++++ Source data

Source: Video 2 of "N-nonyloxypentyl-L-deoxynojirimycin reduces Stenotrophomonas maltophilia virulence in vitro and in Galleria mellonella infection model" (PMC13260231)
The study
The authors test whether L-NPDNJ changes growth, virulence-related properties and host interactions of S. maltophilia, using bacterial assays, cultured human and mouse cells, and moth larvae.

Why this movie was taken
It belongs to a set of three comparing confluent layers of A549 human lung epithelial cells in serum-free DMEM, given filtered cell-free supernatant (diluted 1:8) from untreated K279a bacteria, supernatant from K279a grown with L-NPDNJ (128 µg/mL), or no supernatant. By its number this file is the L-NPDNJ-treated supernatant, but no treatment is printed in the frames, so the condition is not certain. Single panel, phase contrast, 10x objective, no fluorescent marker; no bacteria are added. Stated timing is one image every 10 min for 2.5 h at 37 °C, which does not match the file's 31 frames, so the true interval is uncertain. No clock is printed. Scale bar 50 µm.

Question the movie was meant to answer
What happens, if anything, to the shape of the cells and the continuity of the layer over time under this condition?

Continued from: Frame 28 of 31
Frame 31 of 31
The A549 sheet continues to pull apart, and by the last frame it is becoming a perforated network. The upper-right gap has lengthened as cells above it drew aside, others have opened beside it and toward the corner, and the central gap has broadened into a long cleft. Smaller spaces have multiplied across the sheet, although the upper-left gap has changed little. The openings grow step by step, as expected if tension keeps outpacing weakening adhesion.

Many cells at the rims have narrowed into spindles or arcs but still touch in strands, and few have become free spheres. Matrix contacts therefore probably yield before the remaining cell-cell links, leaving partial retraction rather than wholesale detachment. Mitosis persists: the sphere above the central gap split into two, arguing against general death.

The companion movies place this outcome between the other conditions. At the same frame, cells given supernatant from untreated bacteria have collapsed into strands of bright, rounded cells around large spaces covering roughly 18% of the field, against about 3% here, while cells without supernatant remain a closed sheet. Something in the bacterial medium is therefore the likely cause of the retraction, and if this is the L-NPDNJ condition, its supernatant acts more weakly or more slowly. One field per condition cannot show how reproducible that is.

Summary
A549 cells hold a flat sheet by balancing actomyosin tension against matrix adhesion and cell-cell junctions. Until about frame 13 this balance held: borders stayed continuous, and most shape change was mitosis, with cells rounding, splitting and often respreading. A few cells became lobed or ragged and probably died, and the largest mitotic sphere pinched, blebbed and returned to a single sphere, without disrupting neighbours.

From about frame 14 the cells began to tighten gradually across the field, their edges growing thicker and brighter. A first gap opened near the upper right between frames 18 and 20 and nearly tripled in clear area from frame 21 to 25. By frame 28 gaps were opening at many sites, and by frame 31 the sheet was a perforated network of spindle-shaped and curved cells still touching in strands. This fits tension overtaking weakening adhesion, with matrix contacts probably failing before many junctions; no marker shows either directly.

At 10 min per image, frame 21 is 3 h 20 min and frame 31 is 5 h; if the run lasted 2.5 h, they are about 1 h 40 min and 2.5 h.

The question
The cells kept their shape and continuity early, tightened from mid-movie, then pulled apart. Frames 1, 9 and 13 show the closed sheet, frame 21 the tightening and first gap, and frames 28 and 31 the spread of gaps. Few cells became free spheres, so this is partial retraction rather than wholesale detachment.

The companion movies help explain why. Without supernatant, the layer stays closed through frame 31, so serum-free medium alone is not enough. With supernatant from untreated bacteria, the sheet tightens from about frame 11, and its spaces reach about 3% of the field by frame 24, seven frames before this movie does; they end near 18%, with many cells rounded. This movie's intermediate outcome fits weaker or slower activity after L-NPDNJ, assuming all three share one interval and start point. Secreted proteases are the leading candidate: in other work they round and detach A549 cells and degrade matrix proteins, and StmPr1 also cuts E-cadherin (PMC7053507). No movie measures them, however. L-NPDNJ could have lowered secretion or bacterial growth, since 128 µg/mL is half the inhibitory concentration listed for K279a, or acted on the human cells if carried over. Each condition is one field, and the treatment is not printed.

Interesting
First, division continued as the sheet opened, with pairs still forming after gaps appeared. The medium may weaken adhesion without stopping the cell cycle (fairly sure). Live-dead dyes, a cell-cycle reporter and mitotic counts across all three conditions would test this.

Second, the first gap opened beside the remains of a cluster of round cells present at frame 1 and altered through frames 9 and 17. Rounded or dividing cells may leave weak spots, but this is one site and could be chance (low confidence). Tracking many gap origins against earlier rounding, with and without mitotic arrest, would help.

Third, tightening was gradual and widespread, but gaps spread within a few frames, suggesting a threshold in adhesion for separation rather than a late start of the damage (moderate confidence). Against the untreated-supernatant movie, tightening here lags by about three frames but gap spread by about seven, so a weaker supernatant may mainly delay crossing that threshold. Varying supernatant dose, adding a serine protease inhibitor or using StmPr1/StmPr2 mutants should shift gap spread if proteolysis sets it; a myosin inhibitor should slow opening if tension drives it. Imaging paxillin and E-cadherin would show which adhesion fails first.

++++++++
++++ Source data

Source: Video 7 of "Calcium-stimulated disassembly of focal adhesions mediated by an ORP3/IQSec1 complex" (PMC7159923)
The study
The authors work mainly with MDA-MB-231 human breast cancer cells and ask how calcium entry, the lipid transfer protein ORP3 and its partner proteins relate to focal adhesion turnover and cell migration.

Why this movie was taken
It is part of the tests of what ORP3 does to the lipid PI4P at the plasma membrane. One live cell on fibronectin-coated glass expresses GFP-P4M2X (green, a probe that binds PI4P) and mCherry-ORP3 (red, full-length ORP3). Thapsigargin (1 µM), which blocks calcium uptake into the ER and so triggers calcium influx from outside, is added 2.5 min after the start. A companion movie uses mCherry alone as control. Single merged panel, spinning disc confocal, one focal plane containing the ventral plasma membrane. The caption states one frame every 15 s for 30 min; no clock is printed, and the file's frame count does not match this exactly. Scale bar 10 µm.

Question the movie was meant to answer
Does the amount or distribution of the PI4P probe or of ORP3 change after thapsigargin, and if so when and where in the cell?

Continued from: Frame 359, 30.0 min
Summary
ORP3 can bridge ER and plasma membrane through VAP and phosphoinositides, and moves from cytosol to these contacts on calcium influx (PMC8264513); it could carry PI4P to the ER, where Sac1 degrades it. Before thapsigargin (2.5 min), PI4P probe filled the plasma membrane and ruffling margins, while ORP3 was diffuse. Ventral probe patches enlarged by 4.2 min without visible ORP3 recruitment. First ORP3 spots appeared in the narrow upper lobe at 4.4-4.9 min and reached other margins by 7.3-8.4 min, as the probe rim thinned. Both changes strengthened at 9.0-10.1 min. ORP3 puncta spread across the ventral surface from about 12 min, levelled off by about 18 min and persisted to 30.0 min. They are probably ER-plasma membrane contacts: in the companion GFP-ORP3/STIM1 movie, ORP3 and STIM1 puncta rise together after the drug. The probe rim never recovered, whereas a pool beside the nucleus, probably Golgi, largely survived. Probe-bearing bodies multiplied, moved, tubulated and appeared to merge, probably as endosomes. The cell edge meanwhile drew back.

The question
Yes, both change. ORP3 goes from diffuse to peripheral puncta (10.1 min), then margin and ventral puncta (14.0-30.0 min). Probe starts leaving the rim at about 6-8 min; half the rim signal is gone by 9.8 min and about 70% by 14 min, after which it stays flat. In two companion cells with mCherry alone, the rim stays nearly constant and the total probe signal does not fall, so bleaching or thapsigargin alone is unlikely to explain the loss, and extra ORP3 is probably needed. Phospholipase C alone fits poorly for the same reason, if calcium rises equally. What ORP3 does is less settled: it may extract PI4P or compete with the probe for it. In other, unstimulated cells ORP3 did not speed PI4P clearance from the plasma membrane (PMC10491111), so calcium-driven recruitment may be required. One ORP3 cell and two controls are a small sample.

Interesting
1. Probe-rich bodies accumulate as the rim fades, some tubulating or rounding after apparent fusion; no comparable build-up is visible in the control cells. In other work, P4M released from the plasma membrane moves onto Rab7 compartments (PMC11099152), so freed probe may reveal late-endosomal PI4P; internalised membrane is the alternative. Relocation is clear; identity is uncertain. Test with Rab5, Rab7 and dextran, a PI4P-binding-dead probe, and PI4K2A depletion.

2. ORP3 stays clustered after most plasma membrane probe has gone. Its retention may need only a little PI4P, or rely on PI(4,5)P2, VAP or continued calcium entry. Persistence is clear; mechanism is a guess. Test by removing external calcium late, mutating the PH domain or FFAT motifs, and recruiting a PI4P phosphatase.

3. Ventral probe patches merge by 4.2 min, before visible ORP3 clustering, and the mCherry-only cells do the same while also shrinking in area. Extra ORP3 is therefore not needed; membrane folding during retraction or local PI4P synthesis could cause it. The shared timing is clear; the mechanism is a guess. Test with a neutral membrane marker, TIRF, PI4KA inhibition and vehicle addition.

++++++++

Using the data above, print exactly the lines from the line that contains "Source: Video 2" through the line that contains "Continued from: Frame 28 of 31", with both included.

Source: Video 2 of "N-nonyloxypentyl-L-deoxynojirimycin reduces Stenotrophomonas maltophilia virulence in vitro and in Galleria mellonella infection model" (PMC13260231)
The study
The authors test whether L-NPDNJ changes growth, virulence-related properties and host interactions of S. maltophilia, using bacterial assays, cultured human and mouse cells, and moth larvae.

Why this movie was taken
It belongs to a set of three comparing confluent layers of A549 human lung epithelial cells in serum-free DMEM, given filtered cell-free supernatant (diluted 1:8) from untreated K279a bacteria, supernatant from K279a grown with L-NPDNJ (128 µg/mL), or no supernatant. By its number this file is the L-NPDNJ-treated supernatant, but no treatment is printed in the frames, so the condition is not certain. Single panel, phase contrast, 10x objective, no fluorescent marker; no bacteria are added. Stated timing is one image every 10 min for 2.5 h at 37 °C, which does not match the file's 31 frames, so the true interval is uncertain. No clock is printed. Scale bar 50 µm.

Question the movie was meant to answer
What happens, if anything, to the shape of the cells and the continuity of the layer over time under this condition?

Continued from: Frame 28 of 31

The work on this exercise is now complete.